Hurt more yesterday, like my whole body and it's probably also got to do with this crazy wind. I'm on the southern edge of the Nor Cal wave of weather, so not much water or snow, lots of wind for the last 48 hours. That;s part if why I've kept it quiet, to just stay inside and listen to it whipe and roll over the mtns and valleys...
I;m totally avoiding my 3 chapters of text and an 1 1/2 hr movie about end of life care, hospitals and hospice etc...
Both my parents dies in 2022 & 2023 and it's still very raw. We made the decision with mom conscious enough to know what was going on when we said no to a feeding tube and just make her comfortable. She was "locked in" and she did NOT want that pretend life in a bed... no way. It took her 11 days to let go, she was still in and out of coonsciousness because they didnt wanna give her "too much" but she has to suffer through her organs giving out and not having food or anything but a dropper full of some drugs etc... it was horrific.
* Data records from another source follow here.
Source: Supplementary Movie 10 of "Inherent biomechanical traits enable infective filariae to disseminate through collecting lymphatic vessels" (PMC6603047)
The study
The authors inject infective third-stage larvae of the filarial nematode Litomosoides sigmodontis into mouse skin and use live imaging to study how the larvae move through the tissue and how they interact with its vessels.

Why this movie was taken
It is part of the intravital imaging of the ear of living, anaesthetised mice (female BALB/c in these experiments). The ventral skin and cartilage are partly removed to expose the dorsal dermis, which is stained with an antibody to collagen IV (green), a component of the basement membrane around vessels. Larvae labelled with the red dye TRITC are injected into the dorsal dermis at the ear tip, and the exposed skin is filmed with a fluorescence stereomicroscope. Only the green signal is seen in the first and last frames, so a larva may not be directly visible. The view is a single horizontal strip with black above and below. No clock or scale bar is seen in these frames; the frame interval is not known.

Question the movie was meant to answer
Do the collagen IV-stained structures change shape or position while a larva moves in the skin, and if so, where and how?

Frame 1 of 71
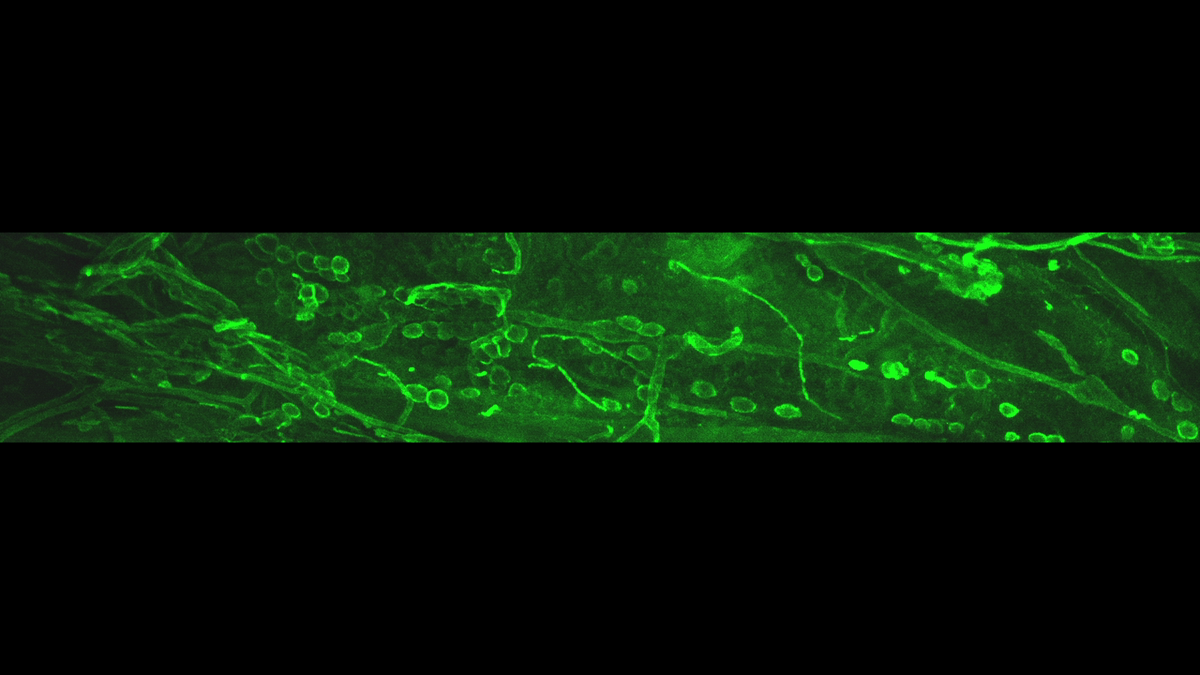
The exposed dorsal dermis of the mouse ear is a collagen-rich connective tissue threaded by blood vessels, lymphatics, nerves and fat cells, and the collagen IV antibody outlines those that carry a basement membrane. This thin sheet of collagen IV and laminin anchors endothelium and gives small vessels much of their mechanical strength. Blood vessels and collecting lymphatics are normally well wrapped, whereas initial lymphatics have a sparse, discontinuous sheet and loose, flap-like junctions that admit fluid and cells, so they may stain weakly here.

At this moment the network looks intact. Branching, double-edged tubes run through the tissue and crowd together at one end of the strip. The round rings, single or in rows, are probably adipocytes, each enclosed in its own basement membrane. Thin single strands could be capillaries or small nerves. In the close-up, a short tube narrows along its length and seems to stop abruptly beside a longer vessel; it may be a blind end, a cut vessel or one leaving the focal plane. The dense clumps may be matrix torn during dissection or trapped antibody.

No larva is identifiable, so this is a baseline: a migrating larva should reveal itself by pushing, stretching or widening these structures locally, unlike whole-tissue drift.

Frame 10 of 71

He stroke was catastrophic, total parallization on the rt side,no ability to speak. Right then, they culd have given her a cocktail and we could have said good bye and given her that doignity...instead it was drawn out and the nurses were the only ones there by the end...and I feel guilty for not being able to sit that vigil either...
Anyway, who needs therapy when we are taking upper division religion and anthropilogy? yikes.
Think. Again.
(21,221 posts)(Best thing I've done for myself lately is quit caffeine. It was actually physically painful, but I'm very glad I'm past that and feeling MUCH more balanced now.)
FirstLight
(14,484 posts)I know coffee is my comfort rn and I always stop by a certain time and drink water for the rest of the day.
I'm also just coming down from all my personal trauma since October, then I had a little space and them my son & gf and baby are here for 2 months, and it's ONLY been three days of freedom to try and feel normal and find my groove.
I literally could not go to sleep last night, and the doomscrolling has got to stop ...
multigraincracker
(34,713 posts)I was stuck in a funk a few weeks ago to. Also suffer from ADHD and anxiety.
Sat down and tried to come up with 5 things that were great in my life. First two came easy and then I was stuck. Finally made it to 5. After that more and more came to me.
Looked at my list and found myself coming out of it.
Free to give it a try and good luck.
FirstLight
(14,484 posts)and it's hard to look at it so clinically. The book also talks about the insurance companies being the ones who make Dr's round a diagnosis up or down to six months or less or more than a year...
I am texting with my daughter who went through her nana's departure as well with me and we were both devastated. It's a chance for us to talk about how we would have asked for more support if we knew there was any. etc etc
I can look aorund my living room and see pieces of my family all around me and my home is safe and warm from the storm and I thank my Parents for making sure I have this place!